• Description of the task: Output all the records word for word. Drop the pictures.

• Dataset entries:

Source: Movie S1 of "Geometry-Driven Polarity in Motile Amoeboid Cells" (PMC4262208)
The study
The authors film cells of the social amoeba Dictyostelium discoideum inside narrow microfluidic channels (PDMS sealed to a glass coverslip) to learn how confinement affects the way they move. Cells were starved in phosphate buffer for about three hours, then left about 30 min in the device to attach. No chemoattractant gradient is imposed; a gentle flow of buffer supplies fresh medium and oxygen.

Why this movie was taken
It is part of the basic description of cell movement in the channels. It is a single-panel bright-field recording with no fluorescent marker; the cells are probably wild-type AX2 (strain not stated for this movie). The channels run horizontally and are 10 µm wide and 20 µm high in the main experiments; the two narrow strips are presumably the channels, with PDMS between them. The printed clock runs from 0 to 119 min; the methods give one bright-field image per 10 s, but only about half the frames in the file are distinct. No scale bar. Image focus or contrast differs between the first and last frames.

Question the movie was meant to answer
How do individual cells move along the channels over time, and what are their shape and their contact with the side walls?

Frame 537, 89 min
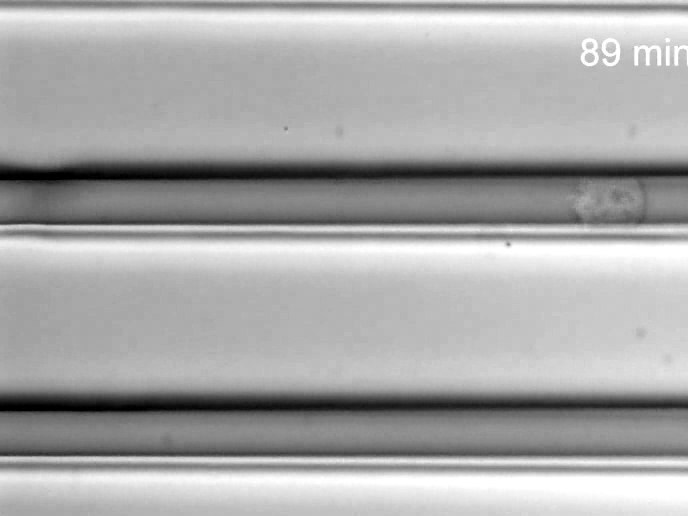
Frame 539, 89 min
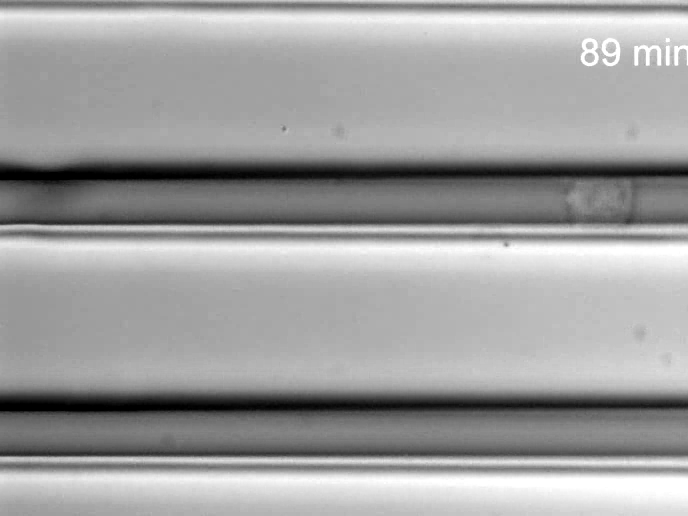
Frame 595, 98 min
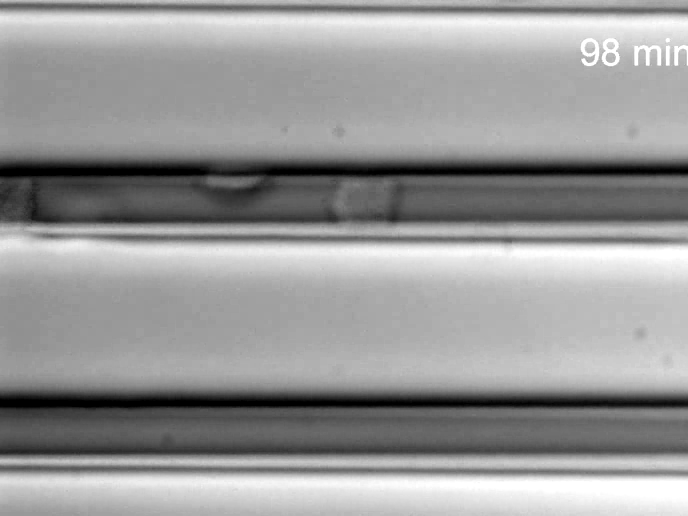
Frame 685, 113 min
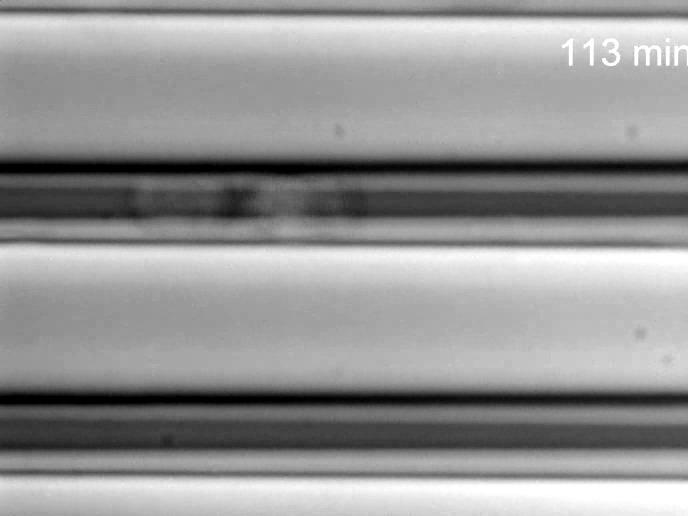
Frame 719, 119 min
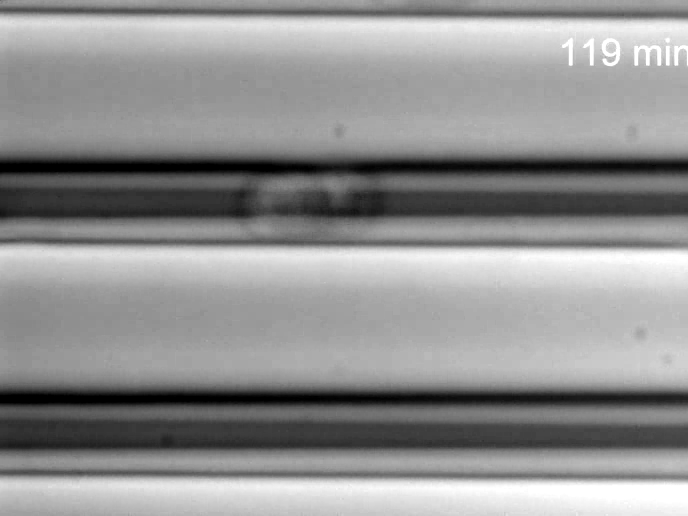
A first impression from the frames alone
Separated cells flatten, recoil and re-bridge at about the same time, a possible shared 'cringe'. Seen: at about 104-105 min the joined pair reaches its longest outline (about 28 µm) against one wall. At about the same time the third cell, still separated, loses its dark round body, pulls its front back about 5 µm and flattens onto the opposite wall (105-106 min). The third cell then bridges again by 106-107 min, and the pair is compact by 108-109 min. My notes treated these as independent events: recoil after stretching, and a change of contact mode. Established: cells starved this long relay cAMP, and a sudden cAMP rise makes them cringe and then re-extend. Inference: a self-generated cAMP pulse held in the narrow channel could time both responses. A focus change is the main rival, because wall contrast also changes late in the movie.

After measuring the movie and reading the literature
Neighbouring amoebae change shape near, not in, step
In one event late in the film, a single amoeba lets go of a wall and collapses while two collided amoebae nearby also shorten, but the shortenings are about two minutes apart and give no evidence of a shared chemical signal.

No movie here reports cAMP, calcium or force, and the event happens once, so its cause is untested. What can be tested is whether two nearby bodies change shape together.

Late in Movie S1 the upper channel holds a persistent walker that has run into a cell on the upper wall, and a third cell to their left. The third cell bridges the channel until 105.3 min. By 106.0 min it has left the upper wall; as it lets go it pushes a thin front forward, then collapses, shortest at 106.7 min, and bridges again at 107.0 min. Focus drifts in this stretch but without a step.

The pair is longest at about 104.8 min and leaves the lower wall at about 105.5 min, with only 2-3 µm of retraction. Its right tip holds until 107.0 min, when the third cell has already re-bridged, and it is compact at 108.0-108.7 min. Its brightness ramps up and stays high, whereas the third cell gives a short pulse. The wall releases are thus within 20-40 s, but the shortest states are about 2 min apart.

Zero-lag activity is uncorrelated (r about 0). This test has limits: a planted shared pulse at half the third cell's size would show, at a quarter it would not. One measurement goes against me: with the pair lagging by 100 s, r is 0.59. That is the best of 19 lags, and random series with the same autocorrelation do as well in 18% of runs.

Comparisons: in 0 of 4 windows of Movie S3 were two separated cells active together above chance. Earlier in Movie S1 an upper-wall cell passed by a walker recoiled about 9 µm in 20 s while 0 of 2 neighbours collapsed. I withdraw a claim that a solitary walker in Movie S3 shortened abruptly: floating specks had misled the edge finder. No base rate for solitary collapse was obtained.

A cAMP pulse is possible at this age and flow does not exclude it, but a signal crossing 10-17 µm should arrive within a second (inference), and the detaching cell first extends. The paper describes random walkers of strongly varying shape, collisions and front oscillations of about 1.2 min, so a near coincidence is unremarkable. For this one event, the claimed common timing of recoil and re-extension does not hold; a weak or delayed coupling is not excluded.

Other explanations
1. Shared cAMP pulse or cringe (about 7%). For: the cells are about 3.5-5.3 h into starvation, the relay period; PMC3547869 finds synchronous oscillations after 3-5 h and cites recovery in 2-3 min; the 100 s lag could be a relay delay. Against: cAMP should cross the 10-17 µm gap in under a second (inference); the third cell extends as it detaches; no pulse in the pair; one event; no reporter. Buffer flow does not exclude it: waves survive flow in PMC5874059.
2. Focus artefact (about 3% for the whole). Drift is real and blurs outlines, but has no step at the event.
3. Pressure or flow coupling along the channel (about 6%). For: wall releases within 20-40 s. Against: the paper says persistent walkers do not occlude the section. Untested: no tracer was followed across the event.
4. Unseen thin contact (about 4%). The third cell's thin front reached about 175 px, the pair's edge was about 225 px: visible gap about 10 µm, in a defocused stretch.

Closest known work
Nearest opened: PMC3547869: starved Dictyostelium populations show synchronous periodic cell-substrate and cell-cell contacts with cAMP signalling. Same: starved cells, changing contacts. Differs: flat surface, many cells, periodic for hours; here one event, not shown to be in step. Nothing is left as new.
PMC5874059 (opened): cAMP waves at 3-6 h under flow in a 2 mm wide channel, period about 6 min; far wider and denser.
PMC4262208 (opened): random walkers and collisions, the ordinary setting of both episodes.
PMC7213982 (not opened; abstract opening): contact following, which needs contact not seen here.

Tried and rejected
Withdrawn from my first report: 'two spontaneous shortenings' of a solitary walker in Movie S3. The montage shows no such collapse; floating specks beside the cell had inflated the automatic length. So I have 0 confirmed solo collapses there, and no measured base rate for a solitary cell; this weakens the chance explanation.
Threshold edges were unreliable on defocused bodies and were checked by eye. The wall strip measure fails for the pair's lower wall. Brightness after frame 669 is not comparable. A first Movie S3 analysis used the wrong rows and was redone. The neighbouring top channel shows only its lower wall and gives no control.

• Expected output:
Source: Movie S1 of "Geometry-Driven Polarity in Motile Amoeboid Cells" (PMC4262208)
The study
The authors film cells of the social amoeba Dictyostelium discoideum inside narrow microfluidic channels (PDMS sealed to a glass coverslip) to learn how confinement affects the way they move. Cells were starved in phosphate buffer for about three hours, then left about 30 min in the device to attach. No chemoattractant gradient is imposed; a gentle flow of buffer supplies fresh medium and oxygen.

Why this movie was taken
It is part of the basic description of cell movement in the channels. It is a single-panel bright-field recording with no fluorescent marker; the cells are probably wild-type AX2 (strain not stated for this movie). The channels run horizontally and are 10 µm wide and 20 µm high in the main experiments; the two narrow strips are presumably the channels, with PDMS between them. The printed clock runs from 0 to 119 min; the methods give one bright-field image per 10 s, but only about half the frames in the file are distinct. No scale bar. Image focus or contrast differs between the first and last frames.

Question the movie was meant to answer
How do individual cells move along the channels over time, and what are their shape and their contact with the side walls?

Frame 537, 89 min
Frame 539, 89 min
Frame 595, 98 min
Frame 685, 113 min
Frame 719, 119 min
A first impression from the frames alone
Separated cells flatten, recoil and re-bridge at about the same time, a possible shared 'cringe'. Seen: at about 104-105 min the joined pair reaches its longest outline (about 28 µm) against one wall. At about the same time the third cell, still separated, loses its dark round body, pulls its front back about 5 µm and flattens onto the opposite wall (105-106 min). The third cell then bridges again by 106-107 min, and the pair is compact by 108-109 min. My notes treated these as independent events: recoil after stretching, and a change of contact mode. Established: cells starved this long relay cAMP, and a sudden cAMP rise makes them cringe and then re-extend. Inference: a self-generated cAMP pulse held in the narrow channel could time both responses. A focus change is the main rival, because wall contrast also changes late in the movie.

After measuring the movie and reading the literature
Neighbouring amoebae change shape near, not in, step
In one event late in the film, a single amoeba lets go of a wall and collapses while two collided amoebae nearby also shorten, but the shortenings are about two minutes apart and give no evidence of a shared chemical signal.

No movie here reports cAMP, calcium or force, and the event happens once, so its cause is untested. What can be tested is whether two nearby bodies change shape together.

Late in Movie S1 the upper channel holds a persistent walker that has run into a cell on the upper wall, and a third cell to their left. The third cell bridges the channel until 105.3 min. By 106.0 min it has left the upper wall; as it lets go it pushes a thin front forward, then collapses, shortest at 106.7 min, and bridges again at 107.0 min. Focus drifts in this stretch but without a step.

The pair is longest at about 104.8 min and leaves the lower wall at about 105.5 min, with only 2-3 µm of retraction. Its right tip holds until 107.0 min, when the third cell has already re-bridged, and it is compact at 108.0-108.7 min. Its brightness ramps up and stays high, whereas the third cell gives a short pulse. The wall releases are thus within 20-40 s, but the shortest states are about 2 min apart.

Zero-lag activity is uncorrelated (r about 0). This test has limits: a planted shared pulse at half the third cell's size would show, at a quarter it would not. One measurement goes against me: with the pair lagging by 100 s, r is 0.59. That is the best of 19 lags, and random series with the same autocorrelation do as well in 18% of runs.

Comparisons: in 0 of 4 windows of Movie S3 were two separated cells active together above chance. Earlier in Movie S1 an upper-wall cell passed by a walker recoiled about 9 µm in 20 s while 0 of 2 neighbours collapsed. I withdraw a claim that a solitary walker in Movie S3 shortened abruptly: floating specks had misled the edge finder. No base rate for solitary collapse was obtained.

A cAMP pulse is possible at this age and flow does not exclude it, but a signal crossing 10-17 µm should arrive within a second (inference), and the detaching cell first extends. The paper describes random walkers of strongly varying shape, collisions and front oscillations of about 1.2 min, so a near coincidence is unremarkable. For this one event, the claimed common timing of recoil and re-extension does not hold; a weak or delayed coupling is not excluded.

Other explanations
1. Shared cAMP pulse or cringe (about 7%). For: the cells are about 3.5-5.3 h into starvation, the relay period; PMC3547869 finds synchronous oscillations after 3-5 h and cites recovery in 2-3 min; the 100 s lag could be a relay delay. Against: cAMP should cross the 10-17 µm gap in under a second (inference); the third cell extends as it detaches; no pulse in the pair; one event; no reporter. Buffer flow does not exclude it: waves survive flow in PMC5874059.
2. Focus artefact (about 3% for the whole). Drift is real and blurs outlines, but has no step at the event.
3. Pressure or flow coupling along the channel (about 6%). For: wall releases within 20-40 s. Against: the paper says persistent walkers do not occlude the section. Untested: no tracer was followed across the event.
4. Unseen thin contact (about 4%). The third cell's thin front reached about 175 px, the pair's edge was about 225 px: visible gap about 10 µm, in a defocused stretch.

Closest known work
Nearest opened: PMC3547869: starved Dictyostelium populations show synchronous periodic cell-substrate and cell-cell contacts with cAMP signalling. Same: starved cells, changing contacts. Differs: flat surface, many cells, periodic for hours; here one event, not shown to be in step. Nothing is left as new.
PMC5874059 (opened): cAMP waves at 3-6 h under flow in a 2 mm wide channel, period about 6 min; far wider and denser.
PMC4262208 (opened): random walkers and collisions, the ordinary setting of both episodes.
PMC7213982 (not opened; abstract opening): contact following, which needs contact not seen here.

Tried and rejected
Withdrawn from my first report: 'two spontaneous shortenings' of a solitary walker in Movie S3. The montage shows no such collapse; floating specks beside the cell had inflated the automatic length. So I have 0 confirmed solo collapses there, and no measured base rate for a solitary cell; this weakens the chance explanation.
Threshold edges were unreliable on defocused bodies and were checked by eye. The wall strip measure fails for the pair's lower wall. Brightness after frame 669 is not comparable. A first Movie S3 analysis used the wrong rows and was redone. The neighbouring top channel shows only its lower wall and gives no control.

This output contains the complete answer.